Ibn Hazm, writing in 11th-century Muslim Spain, advanced the idea that Jews and Christians had altered the actual wording of the Torah and the Gospel. His arguments arose primarily in response to Christian theologians who were making strong use of the Bible in interreligious debate. Before Ibn Hazm, most Muslim scholars criticized interpretation rather than the text itself. His approach marked a turning point, shifting Islamic critique from meaning-level distortion to text-level corruption, and it gradually influenced later Muslim writers even though it was not the dominant view in earlier centuries.

By the time Ibn Hazm began advancing the idea of textual corruption in the 11th century (d. 1064), the biblical canon had been recognized for well over 600 years. The New Testament’s 27 books were formally affirmed in the late 4th century (AD 367–397), and the Old Testament canon had been functionally fixed even earlier—long before the time of Jesus. This means that when Ibn Hazm introduced the first major textual corruption thesis, the Bible had already existed in its recognized canonical form for centuries, unchallenged on textual grounds by Muslims. Even more significantly, the most widely used modern translations of the Bible are based on manuscripts that are hundreds of years older than Muhammad—including Greek, Hebrew, Syriac, and Latin texts from the 2nd–6th centuries.

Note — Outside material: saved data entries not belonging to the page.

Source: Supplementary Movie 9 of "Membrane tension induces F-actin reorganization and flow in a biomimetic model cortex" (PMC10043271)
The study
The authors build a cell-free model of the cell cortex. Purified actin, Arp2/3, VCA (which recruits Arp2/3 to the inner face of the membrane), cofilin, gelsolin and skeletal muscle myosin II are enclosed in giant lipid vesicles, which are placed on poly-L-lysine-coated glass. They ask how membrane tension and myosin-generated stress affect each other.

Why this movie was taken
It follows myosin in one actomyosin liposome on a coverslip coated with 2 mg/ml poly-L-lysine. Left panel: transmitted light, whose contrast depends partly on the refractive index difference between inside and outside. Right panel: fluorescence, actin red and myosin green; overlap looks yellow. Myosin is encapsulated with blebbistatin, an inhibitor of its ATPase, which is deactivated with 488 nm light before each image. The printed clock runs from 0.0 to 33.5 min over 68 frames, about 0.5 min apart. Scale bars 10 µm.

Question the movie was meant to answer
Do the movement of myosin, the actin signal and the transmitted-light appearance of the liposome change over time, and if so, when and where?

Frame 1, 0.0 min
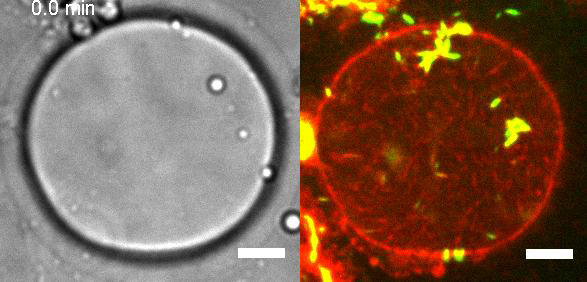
The system is a stripped-down cell cortex inside a giant liposome about 50 µm across. VCA at the inner membrane face activates Arp2/3, which nucleates a branched actin shell; cofilin and gelsolin sever and cap filaments, keeping the actin turning over. Skeletal muscle myosin II assembles into bipolar filaments that pull on actin once light inactivates blebbistatin, so the first exposures effectively switch the motor on. Poly-L-lysine is positively charged and should hold the membrane to the glass, flattening the vesicle and raising membrane tension. The experiment asks how that tension and myosin stress act on each other.

At the start, actin already lines the membrane as a thin, nearly continuous shell, with faint short filaments or bundles across the interior. Myosin is unevenly distributed: a few large aggregates overlap actin, one near the membrane and one further inside, among smaller rod-like assemblies. One frame cannot show whether they move. The round outline shows no gross contraction, and the strong transmitted-light edge indicates that the inner and outer solutions still differ in refractive index, so the membrane is probably retaining its contents. Actin and myosin also lie outside, probably spilled from ruptured liposomes, so external signal should not be read as this vesicle's cortex.

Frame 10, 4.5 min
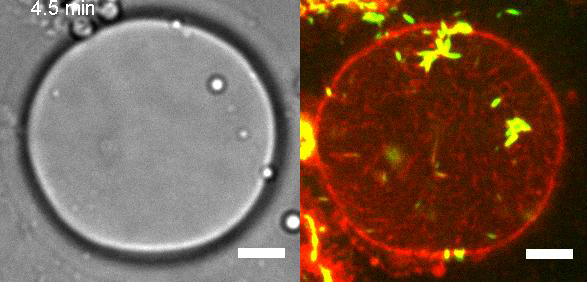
The actomyosin cortex stays mechanically quiet over these 4.5 minutes, despite about ten rounds of 488 nm light that should have released myosin from blebbistatin. The large aggregate near the membrane, the one further inside and the single rods nearby all keep their positions and orientations, with no steady drift toward one another or toward a common point. Such large assemblies do not even wander, so they are probably anchored to the actin network or the membrane rather than floating freely.

The actin shell remains continuous, without a visible gap or flow, and the vesicle keeps its outline and strong transmitted-light edge, so there is no sign of bulk leakage. Myosin may be pulling without moving because the adhesion-tensed membrane and crosslinked actin balance its force. Incomplete inactivation of blebbistatin, or too little active myosin, would look the same; stillness alone does not measure stress.

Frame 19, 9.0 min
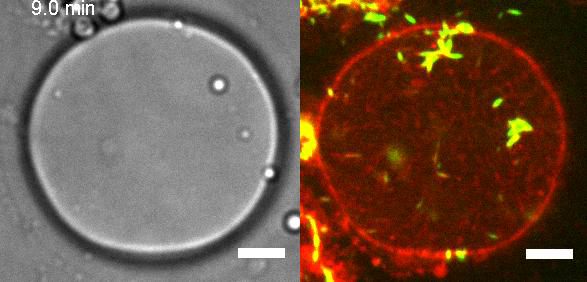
The actomyosin cortex is still not contracting. The large myosin aggregates and single rods keep their spacing and orientation relative to the actin shell. The only displacement is a shift of about half a micrometre shared with material outside the liposome, which is stage drift rather than myosin transport.

This stillness now spans about 19 rounds of 488 nm light. Skeletal myosin II strokes in a fraction of a second, so motor speed should not limit movement over nine minutes. Repeated exposure makes too little blebbistatin inactivation a less likely explanation, though not an excluded one. A force balance remains plausible: adhesion probably keeps the membrane taut, and the attached actin network resists the pull. In similar liposomes a cortex built by Arp2/3 alone, without cofilin or gelsolin mentioned in the recipe, barely contracts after light activation, because dense branching and links to the membrane damp myosin (PMC11236970).

The actin signal inside has dimmed by roughly a sixth, without a gap or local depletion. The shell and the spilled actin outside dim by a similar fraction, so bleaching is enough to explain it and net disassembly need not be invoked. The transmitted-light edge stays strong, so the refractive index difference persists and bulk leakage is unlikely.

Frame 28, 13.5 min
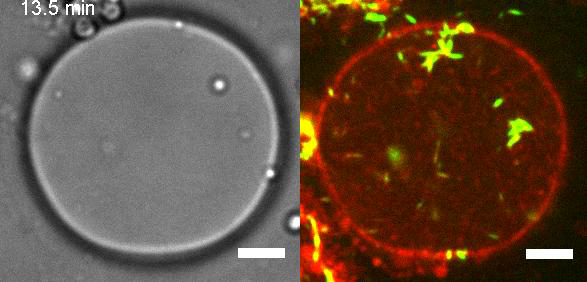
The actomyosin cortex remains stalled through about 28 rounds of 488 nm light. Both large myosin aggregates keep their shape and their distance from the actin shell, and the smaller rods hold their orientations, so the network is neither flowing nor gathering myosin to a focus. A particle drifting in the outside solution moves several micrometres meanwhile, a reminder of how far unattached material can travel, although it is in a different medium. This fits myosin being held by actin or the membrane, but cannot tell balanced pulling from inactive motors.

The actin shell stays continuous. The interior signal is now about a quarter lower than at the start, but the shell and the spilled actin outside have lost about as much, so bleaching accounts for it. The transmitted-light rim looks less bright mainly because the whole panel has darkened; relative to its background it is nearly unchanged around the membrane, and the dark outer band persists. The liposome is therefore still holding its solutes. One blurred myosin patch has sharpened in place while an internal spot in transmitted light has faded, so a slow focus shift is likely, or that patch is creeping toward the focal plane.

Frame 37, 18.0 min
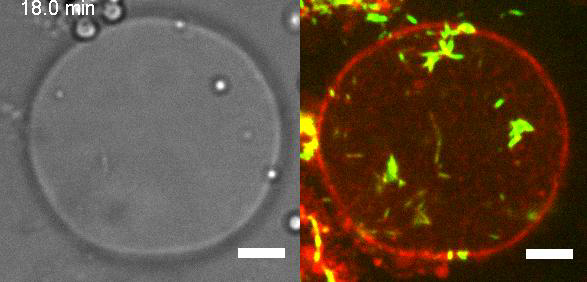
The liposome has become permeable, and part of its actomyosin network has begun to move. The transmitted-light contrast holds until 16.0 min, is just beginning to fall at 16.5, has lost about a third by 17.0 and about 60% by 18.0. It falls together all around the membrane, while nearby particles stay sharp and the outline barely changes, so solutes are probably exchanging through a membrane pore, without collapse or a focus shift. In another liposome of this study the contrast is lost in the same way while the actin shell visibly opens; no opening is visible here.

The blurred myosin patch starts shifting at 16.5 min and travels about 3 µm, nearly all of it by 17.0, sharpening as it enters the focal plane. It moves outward, toward the neighbouring cortex, not toward the centre. The far half of the thin myosin strand in the middle also swings into focus at 17.0, and further actomyosin appears between the patch and the cortex, whereas the two large aggregates hold still. One side of the network has therefore shifted partly in depth. A pore would release membrane tension, perhaps letting myosin stress win the force balance; contraction could instead have opened the pore, or outflow and flattening could be carrying the network. The two onsets fall in the same half minute, so the movie cannot order cause and effect.

The actin haze inside drops by about 15% between 16.0 and 17.5 min while the shell keeps its brightness and stays continuous. Bleaching alone should dim both, so soluble actin is probably escaping too, or less out-of-focus actin lies above and below.

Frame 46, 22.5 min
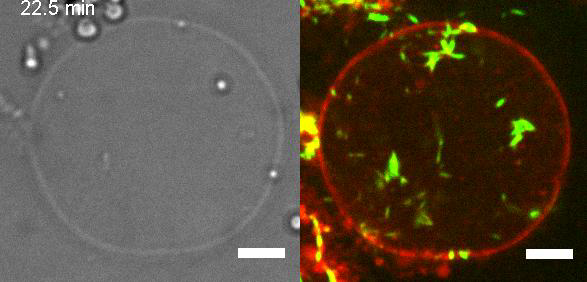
The liposome is finishing its exchange of solutes with the outside solution. The dark band around the membrane and its bright edge lose most of their remaining contrast by about 20 min, then level off to a thin, weak rim. The refractive index difference is therefore nearly gone, fitting exchange through a pore or other leak, though no pore is visible. Shape and size are nearly kept, probably with help from the actin shell and adhesion.

The earlier burst of actomyosin movement has not become contraction. The large aggregates, rods and displaced patches hold their spacing apart from shared drift. On the side opposite the bright external debris, a small myosin patch by the cortex brightens and sharpens steadily, and a thin curved strand and faint filaments become visible beside it. Several neighbouring structures sharpening together suggests that this part of the network is settling into the focal plane, though the patch could also be compacting. Stalling suggests a brief relaxation or leakage flow, or a new force balance.

The actin haze inside continues its sharp fall until about 19.5 min, to roughly a third below its level at the start of the leak, while the shell loses only about 5–10% and stays continuous. The fall then slows together with the loss of contrast. Bleaching alone does not explain such a step, so soluble actin probably left through the leak; less out-of-focus light from a flattening vesicle, or depolymerisation, could contribute.

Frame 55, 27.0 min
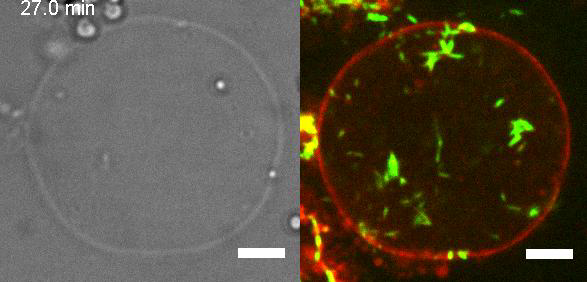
The permeabilised liposome has settled into a new, mostly quiet state, and the burst of actomyosin movement near 16.5 min has not resumed. Both large myosin aggregates, the rods and the recently displaced patches keep their spacing, while unattached particles outside still wander by micrometres. The small patch by the cortex dips briefly at 23.0 min but then keeps brightening to 27.0, and the filaments beside it grow clearer. The shell's section widens at the same time by about 0.4 µm, most on that side. The vesicle is probably spreading slowly on the glass now that trapped volume no longer holds it back, bringing more of the network into the focal plane; a slow focus shift could mimic part of this.

The transmitted-light rim stays thin and weak, as expected once the inner and outer solutions have nearly equalised; it cannot tell whether the leak is still open. Loss of ATP through the leak is a possible reason for the stillness, but in a similar liposome system the outer buffer itself carried 2 mM ATP (PMC11236970), so rigor is a weak explanation if the same buffer was used here. A balance of forces or few active motors would look the same.

The actin shell remains continuous and nearly round, so losing the solute difference has not dismantled it. The further dimming of the interior haze is matched by the spilled actin outside, so bleaching is enough to explain it.

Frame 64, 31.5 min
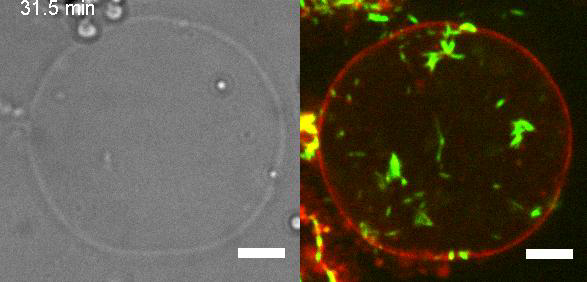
The permeabilised liposome remains quiet as a whole, but one small myosin rod inside the cortex breaks the stillness. It holds its place beside a neighbouring strand until about 28.5 min, lies about 3 µm inward at 29.0, is back within about a micrometre at 29.5, and is out again by 2–3 µm at 30.0. It then keeps swinging over 1–3 µm, with changing brightness and apparent shape. Its neighbour does not follow and the large aggregates hold still, so this is not network contraction. A rod that goes out and returns is probably still tethered at one end and fluctuating thermally after losing a weak attachment. Short motor-driven steps are possible, but one rod cannot show whether myosin is still active. A second rod entering focus could also mimic part of the shift.

The actin shell remains continuous and nearly round, and the transmitted-light rim stays weak without recovering. The solute gradient has therefore not been rebuilt. The section widens slightly further, so slow spreading on the glass probably continues. With tension probably relieved by the leak, the lack of collapse suggests that adhesion and the actin shell still support the vesicle, or that myosin stress is now low.

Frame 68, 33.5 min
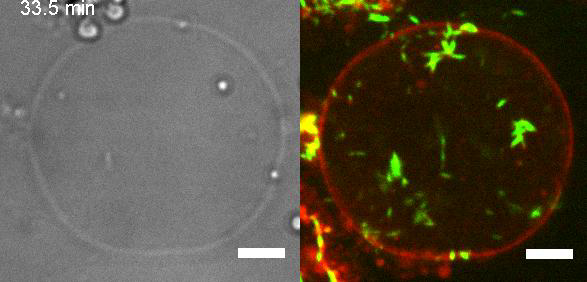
The permeabilised liposome ends the movie mechanically quiet, still without visible rupture. Both large myosin aggregates, the displaced patches and the strands along the cortex keep their spacing. Only weakly held pieces move: the small rod near the cortex swings back about 2 µm toward its earlier place by 33.0 min and fades, with a second faint spot appearing near it, and the thin myosin strand in the middle loses its slight kink by 32.0 min and stays nearly straight. Thermal motion of flexible, partly tethered pieces explains this as well as a motor pull. The actin shell stays continuous and round; its slightly broader, softer look at the end is probably focus. The transmitted-light rim does not recover.

Over the whole movie, the system changed abruptly once: from 16.5 min the refractive index contrast collapsed within minutes, part of the actin haze was lost, and one side of the actomyosin shifted about 3 µm toward the cortex. A slow widening of the section followed. That timing fits adhesion-generated tension and myosin stress jointly favouring a leak, but does not establish it. Myosin did not then contract the shell, perhaps because motors were inactive, the branched and adhered shell resisted, or the contents were diluted.

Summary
This liposome models a cell cortex: VCA and Arp2/3 build a branched actin shell under the membrane, cofilin and gelsolin sever and cap it, and myosin II pulls once light inactivates blebbistatin. Poly-L-lysine adhesion should tense the membrane. From 0.0 to about 16 min the system stays mechanically quiet. The large myosin aggregates hold position, actin dims everywhere as bleaching would make it, and the transmitted-light contrast holds, so the vesicle retains its solutes.

From 16.5 min one actomyosin patch moves about 3 µm outward, toward the cortex, and neighbouring material comes into focus. Contrast is a third lower by 17.0 min, 60% lower by 18.0 and level near 20 min, so the membrane has probably become permeable. The interior actin haze drops in the same minutes, while the shell barely changes. Up to 33.5 min the contrast does not recover, the section widens slowly, and the large aggregates and continuous shell remain. Adhesion tension and myosin stress may together have opened a pore. Myosin did not contract the shell afterwards, perhaps because motors were inactive or the branched, adhered shell resisted.

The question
Yes, all three change. Myosin moves mainly from 16.5 to 17.5 min, in the region between one interior patch and the neighbouring cortex, with part of the central strand also swinging into focus; the large aggregates do not move. Later, a small patch by the opposite cortex sharpens slowly and one loose rod swings to and fro from 29.0 min. Interior actin haze falls gradually before the leak, then by about a third from 16.5 to 19.5 min. Transmitted-light contrast collapses around the whole membrane from 16.5 to about 20 min. Compare 16.0, 18.0 and 20.0 min.

The movie answers when and where clearly for transmitted light, and fairly well for the actin step. Myosin moves partly in depth, so its path is incomplete. The movie does not show whether myosin movement caused the leak or followed it. That requires faster imaging and motor-inactive and low-adhesion controls. Light is a further suspect, because blue light makes blebbistatin generate reactive oxygen species (PMC4886532), which might damage lipids; equal exposure without myosin would test this.

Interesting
1. The section widens by about 1.6 µm in all, about two thirds of it after the leak begins, mainly between 20 and 31 min and on the side facing away from the bright debris, while nearby myosin enters focus. Freed from its volume constraint, the vesicle may be flattening and spreading on the glass. Confidence is low to moderate, because a focus shift would look similar. Confocal stacks with a membrane dye would measure volume and contact area.

2. Before the leak, interior actin, shell and external spilled actin dim by similar fractions, as bleaching predicts. They part only at the leak, when the haze falls by about 32% in three minutes and the shell by about 5%. Soluble actin probably escaped while membrane-bound actin stayed. Confidence is moderate for loss and lower for escape, since flattening also removes out-of-focus light. A labelled inert protein inside, with external actin as a bleaching reference, would separate these.

3. Contrast decays with a time constant of about 70 s without collapse. For a roughly spherical vesicle losing sugar-like solutes by diffusion, this implies openings totalling about a micrometre across at most, perhaps stabilised by actin. Confidence is low, because pores may be multiple or transient and outflow would speed the exchange. Dextrans of graded sizes would test pore size. ATP loss is a weak reason for the later stillness, since a similar system had 2 mM ATP outside (PMC11236970); adding ATP would still test it.

In other words, the Scriptures that Muhammad affirmed as “guidance and light” (Surah 5:44, 5:46) are the very same Scriptures modern textual scholarship uses today. The timeline itself shows that the notion of widespread textual corruption arrived far too late to be historically credible.

Challenge Question: If the Torah and Gospel were truly revealed by God and described as “guidance and light,” then on what basis could they later become corrupt without the Quran ever mentioning such an event?